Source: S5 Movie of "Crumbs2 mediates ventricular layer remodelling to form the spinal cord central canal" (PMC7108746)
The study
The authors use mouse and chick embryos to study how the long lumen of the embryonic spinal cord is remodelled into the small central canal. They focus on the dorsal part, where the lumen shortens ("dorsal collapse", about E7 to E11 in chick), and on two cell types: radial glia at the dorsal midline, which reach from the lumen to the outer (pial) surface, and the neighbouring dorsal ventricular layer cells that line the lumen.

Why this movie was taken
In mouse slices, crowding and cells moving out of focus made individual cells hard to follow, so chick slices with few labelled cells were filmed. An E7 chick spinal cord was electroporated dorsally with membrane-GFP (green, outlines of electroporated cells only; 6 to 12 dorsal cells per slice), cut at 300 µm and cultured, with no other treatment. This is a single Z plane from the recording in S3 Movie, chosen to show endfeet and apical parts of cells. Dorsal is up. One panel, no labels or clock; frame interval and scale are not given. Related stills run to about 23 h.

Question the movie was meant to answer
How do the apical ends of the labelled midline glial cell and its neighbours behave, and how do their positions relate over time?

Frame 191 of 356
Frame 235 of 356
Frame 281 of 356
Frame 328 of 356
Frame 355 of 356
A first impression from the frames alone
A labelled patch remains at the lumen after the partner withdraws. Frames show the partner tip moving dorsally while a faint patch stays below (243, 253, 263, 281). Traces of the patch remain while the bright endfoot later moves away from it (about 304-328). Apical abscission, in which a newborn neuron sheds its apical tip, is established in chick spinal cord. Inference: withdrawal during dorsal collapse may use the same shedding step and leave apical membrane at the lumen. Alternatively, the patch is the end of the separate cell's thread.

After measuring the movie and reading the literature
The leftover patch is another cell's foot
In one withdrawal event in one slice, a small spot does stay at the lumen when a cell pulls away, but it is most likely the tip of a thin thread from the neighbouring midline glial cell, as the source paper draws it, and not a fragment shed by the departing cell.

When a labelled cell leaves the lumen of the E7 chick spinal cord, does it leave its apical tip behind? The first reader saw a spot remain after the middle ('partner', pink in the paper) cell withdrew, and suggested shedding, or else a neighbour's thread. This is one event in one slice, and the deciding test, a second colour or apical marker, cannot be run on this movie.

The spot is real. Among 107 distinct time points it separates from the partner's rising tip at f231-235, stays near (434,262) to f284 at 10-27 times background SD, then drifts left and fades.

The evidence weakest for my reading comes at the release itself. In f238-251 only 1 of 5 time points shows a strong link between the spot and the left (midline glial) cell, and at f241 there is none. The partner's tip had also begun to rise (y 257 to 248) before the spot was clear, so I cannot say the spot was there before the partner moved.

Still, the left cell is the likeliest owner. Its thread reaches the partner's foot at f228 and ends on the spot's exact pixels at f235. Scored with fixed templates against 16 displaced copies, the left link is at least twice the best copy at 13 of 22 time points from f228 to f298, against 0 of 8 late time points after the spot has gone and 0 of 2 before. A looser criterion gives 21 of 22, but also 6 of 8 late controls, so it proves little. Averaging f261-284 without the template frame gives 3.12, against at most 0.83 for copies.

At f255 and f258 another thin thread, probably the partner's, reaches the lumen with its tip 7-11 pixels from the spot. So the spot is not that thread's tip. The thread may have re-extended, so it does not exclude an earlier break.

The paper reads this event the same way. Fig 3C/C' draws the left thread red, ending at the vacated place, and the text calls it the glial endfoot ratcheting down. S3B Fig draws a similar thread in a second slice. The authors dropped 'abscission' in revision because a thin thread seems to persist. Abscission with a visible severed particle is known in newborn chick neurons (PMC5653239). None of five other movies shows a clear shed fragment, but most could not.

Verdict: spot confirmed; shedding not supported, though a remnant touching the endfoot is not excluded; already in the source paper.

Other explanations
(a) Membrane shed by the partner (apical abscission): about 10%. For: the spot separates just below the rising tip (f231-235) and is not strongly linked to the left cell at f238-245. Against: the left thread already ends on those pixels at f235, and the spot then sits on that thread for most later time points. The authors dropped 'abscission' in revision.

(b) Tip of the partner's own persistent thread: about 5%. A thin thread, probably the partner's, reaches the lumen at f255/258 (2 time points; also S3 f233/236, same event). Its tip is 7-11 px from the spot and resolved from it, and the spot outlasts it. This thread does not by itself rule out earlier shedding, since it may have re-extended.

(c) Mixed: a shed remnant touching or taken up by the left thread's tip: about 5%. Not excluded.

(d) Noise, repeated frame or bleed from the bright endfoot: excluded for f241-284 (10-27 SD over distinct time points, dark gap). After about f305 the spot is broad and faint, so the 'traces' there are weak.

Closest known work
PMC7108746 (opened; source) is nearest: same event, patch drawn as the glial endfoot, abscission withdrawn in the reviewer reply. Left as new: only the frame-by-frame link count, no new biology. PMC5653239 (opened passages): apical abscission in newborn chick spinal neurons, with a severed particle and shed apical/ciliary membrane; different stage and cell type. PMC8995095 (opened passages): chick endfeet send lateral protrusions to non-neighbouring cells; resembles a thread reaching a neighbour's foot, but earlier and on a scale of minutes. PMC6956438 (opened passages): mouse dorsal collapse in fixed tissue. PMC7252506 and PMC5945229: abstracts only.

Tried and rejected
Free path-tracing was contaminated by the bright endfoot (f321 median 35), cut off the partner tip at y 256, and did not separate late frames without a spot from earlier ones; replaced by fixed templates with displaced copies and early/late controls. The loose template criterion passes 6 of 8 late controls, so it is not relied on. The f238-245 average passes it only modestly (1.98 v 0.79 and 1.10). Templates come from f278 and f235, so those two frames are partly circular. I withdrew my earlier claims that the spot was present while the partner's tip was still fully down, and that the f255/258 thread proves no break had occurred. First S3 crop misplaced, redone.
^^^^^^^^^^^^^^^^
Copy each line of the entries that includes the word "study".

The study
The authors use mouse and chick embryos to study how the long lumen of the embryonic spinal cord is remodelled into the small central canal. They focus on the dorsal part, where the lumen shortens ("dorsal collapse", about E7 to E11 in chick), and on two cell types: radial glia at the dorsal midline, which reach from the lumen to the outer (pial) surface, and the neighbouring dorsal ventricular layer cells that line the lumen.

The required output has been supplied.